Exercise brief: Scan the entries below for the string "opposite" and copy every line where it turns up.

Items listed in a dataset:

^^^^^^^^

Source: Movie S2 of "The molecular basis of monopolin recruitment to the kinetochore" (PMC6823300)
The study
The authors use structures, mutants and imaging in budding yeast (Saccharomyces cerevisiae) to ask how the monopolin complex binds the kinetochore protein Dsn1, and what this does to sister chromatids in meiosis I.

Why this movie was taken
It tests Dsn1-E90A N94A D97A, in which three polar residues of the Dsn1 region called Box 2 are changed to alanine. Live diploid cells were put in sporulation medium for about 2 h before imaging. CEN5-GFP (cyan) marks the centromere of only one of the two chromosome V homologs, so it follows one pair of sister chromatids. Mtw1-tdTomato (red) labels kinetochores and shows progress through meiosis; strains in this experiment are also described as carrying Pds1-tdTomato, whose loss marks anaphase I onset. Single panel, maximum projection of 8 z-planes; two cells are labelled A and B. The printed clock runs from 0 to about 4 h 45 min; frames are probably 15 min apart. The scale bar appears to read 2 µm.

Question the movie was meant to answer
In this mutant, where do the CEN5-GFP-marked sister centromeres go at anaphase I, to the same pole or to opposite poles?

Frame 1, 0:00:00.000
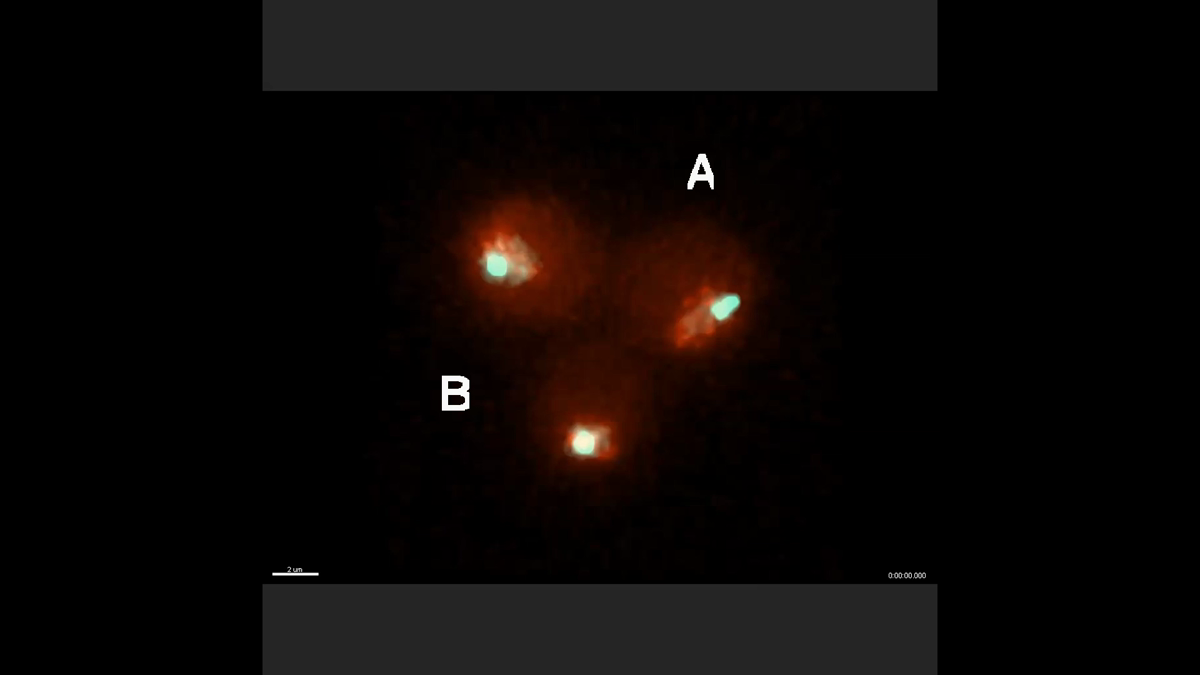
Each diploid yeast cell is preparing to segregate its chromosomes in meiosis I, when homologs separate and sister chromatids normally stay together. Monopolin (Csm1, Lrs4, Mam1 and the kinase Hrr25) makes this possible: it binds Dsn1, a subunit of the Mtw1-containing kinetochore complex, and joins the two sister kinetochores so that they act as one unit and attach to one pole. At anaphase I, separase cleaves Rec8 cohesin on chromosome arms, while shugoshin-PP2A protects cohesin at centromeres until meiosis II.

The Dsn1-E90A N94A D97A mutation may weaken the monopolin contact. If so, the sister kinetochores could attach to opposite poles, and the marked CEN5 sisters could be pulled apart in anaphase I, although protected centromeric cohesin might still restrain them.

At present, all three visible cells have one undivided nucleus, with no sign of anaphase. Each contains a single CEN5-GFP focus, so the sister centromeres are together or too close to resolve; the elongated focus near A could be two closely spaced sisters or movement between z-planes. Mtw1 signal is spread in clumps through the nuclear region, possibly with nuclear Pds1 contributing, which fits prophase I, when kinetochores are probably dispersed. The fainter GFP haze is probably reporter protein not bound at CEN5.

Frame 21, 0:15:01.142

^^^^^^^^

Finished exercise:
In this mutant, where do the CEN5-GFP-marked sister centromeres go at anaphase I, to the same pole or to opposite poles?
The Dsn1-E90A N94A D97A mutation may weaken the monopolin contact. If so, the sister kinetochores could attach to opposite poles, and the marked CEN5 sisters could be pulled apart in anaphase I, although protected centromeric cohesin might still restrain them.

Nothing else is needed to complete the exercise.